START Data for this task
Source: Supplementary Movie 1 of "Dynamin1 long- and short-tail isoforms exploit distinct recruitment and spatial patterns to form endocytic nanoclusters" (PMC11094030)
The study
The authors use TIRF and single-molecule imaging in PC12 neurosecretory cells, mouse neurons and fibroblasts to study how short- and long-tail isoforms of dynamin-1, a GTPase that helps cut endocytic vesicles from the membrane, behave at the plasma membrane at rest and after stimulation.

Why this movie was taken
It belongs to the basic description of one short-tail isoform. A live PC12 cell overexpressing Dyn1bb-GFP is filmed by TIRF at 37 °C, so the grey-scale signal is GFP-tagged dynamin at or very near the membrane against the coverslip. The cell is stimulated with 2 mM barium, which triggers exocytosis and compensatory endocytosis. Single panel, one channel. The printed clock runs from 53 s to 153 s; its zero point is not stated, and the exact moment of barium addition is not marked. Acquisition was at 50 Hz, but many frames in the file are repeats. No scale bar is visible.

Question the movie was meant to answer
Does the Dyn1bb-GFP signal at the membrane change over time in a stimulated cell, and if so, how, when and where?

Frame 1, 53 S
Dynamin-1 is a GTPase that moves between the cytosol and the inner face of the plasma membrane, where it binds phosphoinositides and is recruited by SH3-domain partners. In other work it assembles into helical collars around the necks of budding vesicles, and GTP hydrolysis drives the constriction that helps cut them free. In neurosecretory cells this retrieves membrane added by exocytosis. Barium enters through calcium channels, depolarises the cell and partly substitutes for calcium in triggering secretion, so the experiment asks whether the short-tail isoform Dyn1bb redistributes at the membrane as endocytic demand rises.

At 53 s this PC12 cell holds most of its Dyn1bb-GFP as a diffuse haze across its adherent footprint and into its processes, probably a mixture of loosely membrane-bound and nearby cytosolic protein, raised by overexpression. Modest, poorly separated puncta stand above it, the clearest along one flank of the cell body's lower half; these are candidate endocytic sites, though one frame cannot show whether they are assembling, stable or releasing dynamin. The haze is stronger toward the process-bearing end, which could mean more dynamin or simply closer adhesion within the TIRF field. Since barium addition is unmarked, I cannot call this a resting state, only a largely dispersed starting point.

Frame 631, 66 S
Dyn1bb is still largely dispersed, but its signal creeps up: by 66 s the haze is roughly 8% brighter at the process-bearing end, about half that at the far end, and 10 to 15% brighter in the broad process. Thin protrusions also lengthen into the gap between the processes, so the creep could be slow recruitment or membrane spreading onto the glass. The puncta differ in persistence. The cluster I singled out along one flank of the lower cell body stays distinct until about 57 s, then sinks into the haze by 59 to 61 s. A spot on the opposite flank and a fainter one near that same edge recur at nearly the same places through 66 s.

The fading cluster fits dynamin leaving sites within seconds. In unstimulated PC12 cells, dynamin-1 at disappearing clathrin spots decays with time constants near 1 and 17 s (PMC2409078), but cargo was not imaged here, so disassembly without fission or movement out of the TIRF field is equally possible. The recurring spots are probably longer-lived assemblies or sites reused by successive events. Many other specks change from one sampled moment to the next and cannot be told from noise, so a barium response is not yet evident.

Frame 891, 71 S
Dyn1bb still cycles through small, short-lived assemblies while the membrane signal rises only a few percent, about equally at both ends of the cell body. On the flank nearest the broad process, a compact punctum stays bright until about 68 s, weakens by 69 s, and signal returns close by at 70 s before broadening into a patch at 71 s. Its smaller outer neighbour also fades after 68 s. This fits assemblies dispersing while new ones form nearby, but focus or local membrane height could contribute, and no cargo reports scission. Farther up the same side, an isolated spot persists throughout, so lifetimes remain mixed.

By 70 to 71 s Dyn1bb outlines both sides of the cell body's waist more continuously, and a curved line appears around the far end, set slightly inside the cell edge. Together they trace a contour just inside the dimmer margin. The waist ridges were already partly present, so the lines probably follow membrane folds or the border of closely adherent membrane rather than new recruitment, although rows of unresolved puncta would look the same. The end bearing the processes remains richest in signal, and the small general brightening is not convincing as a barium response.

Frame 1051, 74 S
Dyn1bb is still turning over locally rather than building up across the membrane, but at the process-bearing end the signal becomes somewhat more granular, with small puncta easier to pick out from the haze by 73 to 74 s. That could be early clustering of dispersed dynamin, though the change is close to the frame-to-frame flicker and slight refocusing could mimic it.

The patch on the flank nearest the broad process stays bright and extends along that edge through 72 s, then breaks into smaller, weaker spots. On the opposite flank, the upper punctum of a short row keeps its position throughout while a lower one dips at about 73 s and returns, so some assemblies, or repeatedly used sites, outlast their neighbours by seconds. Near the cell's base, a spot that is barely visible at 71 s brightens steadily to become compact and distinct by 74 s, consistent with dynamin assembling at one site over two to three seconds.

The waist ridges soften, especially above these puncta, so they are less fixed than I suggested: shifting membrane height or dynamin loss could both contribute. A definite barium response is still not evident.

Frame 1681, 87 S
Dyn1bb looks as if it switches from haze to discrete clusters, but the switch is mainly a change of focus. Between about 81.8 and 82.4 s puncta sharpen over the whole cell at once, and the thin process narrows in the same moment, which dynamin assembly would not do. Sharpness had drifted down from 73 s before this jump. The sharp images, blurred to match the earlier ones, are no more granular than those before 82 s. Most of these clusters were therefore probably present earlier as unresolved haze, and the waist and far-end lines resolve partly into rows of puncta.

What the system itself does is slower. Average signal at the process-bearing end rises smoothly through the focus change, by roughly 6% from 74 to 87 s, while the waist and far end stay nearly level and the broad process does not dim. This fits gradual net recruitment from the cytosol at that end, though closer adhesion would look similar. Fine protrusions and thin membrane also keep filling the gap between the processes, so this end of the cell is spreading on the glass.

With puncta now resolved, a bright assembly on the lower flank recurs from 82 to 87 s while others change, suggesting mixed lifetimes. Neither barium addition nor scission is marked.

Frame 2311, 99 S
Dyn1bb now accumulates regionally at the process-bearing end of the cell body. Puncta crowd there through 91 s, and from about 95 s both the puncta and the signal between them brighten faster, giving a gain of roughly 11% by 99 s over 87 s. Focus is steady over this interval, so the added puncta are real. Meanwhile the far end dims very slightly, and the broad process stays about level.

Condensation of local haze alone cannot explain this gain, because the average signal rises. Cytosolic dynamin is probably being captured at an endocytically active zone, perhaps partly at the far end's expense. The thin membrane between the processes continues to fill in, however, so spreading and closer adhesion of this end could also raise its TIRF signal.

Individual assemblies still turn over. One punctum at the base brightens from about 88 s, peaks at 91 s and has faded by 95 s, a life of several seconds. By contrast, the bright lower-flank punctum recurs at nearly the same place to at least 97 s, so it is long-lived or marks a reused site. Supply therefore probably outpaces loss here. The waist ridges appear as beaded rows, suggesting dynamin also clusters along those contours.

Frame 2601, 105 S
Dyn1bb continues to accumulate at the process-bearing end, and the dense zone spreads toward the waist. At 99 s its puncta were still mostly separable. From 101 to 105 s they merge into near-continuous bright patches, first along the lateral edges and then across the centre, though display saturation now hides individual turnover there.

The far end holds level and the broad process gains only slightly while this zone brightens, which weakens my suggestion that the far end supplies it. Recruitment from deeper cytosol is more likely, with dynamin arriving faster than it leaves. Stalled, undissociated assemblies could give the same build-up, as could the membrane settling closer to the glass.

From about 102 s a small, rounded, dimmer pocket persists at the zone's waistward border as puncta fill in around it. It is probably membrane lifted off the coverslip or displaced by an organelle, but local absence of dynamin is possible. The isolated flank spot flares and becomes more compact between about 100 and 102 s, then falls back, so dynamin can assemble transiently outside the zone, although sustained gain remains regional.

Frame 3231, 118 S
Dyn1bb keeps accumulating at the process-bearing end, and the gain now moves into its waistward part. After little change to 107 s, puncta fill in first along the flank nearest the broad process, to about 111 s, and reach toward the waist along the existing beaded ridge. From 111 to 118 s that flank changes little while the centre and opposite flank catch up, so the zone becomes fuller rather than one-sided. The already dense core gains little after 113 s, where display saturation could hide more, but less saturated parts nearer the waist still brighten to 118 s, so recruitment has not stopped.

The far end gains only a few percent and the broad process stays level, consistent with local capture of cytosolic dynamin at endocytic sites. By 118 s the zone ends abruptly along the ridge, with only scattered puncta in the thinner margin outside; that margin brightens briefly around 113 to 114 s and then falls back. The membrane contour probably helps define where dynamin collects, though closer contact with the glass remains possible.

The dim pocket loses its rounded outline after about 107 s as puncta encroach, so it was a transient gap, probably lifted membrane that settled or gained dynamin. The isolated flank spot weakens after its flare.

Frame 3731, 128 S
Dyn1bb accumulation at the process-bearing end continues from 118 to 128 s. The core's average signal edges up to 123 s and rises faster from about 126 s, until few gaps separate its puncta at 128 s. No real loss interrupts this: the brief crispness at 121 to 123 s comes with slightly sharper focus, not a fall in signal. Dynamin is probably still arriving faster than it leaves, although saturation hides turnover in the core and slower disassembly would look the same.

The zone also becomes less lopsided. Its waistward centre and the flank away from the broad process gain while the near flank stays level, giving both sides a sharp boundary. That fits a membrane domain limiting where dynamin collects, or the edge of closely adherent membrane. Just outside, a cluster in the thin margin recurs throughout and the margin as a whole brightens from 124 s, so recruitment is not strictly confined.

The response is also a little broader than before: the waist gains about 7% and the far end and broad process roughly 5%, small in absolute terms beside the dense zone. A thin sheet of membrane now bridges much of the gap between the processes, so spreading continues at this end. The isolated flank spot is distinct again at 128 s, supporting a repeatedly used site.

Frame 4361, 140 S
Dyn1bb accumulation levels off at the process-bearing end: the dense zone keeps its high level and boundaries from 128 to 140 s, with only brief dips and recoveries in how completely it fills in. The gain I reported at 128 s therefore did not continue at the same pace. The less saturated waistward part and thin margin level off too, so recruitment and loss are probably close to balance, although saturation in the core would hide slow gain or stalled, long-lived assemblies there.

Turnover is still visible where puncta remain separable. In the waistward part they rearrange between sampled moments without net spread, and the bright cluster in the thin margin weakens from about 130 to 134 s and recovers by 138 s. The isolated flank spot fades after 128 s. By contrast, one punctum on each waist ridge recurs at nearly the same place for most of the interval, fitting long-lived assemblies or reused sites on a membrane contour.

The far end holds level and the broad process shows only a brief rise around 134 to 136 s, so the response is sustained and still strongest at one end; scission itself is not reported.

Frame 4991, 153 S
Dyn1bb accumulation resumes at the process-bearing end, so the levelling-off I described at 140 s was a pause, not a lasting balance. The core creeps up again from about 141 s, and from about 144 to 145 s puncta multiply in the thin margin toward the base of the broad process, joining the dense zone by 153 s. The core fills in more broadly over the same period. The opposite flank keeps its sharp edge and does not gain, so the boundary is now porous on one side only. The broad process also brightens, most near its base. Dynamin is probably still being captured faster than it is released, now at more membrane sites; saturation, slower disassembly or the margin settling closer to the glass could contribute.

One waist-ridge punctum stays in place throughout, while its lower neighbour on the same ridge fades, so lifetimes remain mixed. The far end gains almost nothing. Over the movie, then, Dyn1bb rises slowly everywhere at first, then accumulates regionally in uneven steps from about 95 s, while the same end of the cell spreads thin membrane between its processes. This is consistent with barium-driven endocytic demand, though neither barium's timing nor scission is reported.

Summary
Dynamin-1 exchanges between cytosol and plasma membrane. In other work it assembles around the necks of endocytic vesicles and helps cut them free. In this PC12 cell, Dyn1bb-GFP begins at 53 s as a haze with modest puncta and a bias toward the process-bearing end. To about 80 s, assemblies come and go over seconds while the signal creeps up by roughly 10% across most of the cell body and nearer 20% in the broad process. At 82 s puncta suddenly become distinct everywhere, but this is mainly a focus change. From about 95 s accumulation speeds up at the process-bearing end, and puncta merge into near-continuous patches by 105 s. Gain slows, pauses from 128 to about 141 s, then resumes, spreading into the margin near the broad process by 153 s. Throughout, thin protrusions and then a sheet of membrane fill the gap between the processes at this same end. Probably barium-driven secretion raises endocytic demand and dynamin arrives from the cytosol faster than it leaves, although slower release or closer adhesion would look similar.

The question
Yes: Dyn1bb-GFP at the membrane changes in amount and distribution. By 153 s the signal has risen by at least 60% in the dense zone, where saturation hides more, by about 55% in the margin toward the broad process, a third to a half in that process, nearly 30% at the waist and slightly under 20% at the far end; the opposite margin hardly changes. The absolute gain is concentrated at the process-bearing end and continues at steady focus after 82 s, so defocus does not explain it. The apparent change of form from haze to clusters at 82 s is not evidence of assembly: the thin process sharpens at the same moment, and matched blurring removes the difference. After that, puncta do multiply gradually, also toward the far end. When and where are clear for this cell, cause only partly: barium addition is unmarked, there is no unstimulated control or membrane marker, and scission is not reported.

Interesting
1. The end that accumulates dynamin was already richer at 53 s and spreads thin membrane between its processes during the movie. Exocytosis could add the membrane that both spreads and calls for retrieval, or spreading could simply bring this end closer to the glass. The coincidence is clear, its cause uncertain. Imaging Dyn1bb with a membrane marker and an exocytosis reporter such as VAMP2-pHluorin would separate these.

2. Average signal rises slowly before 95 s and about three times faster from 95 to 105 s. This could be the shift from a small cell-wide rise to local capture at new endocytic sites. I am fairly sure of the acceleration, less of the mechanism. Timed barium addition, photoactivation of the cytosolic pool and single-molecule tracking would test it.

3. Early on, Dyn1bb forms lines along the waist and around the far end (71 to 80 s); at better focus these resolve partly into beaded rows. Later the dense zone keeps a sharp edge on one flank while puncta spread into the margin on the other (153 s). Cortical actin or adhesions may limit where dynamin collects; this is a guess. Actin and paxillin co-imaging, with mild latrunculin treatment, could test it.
END Data for this task
The task =
For each line of the material that includes the word "study", make a copy.

Expected answer =
The study
The authors use TIRF and single-molecule imaging in PC12 neurosecretory cells, mouse neurons and fibroblasts to study how short- and long-tail isoforms of dynamin-1, a GTPase that helps cut endocytic vesicles from the membrane, behave at the plasma membrane at rest and after stimulation.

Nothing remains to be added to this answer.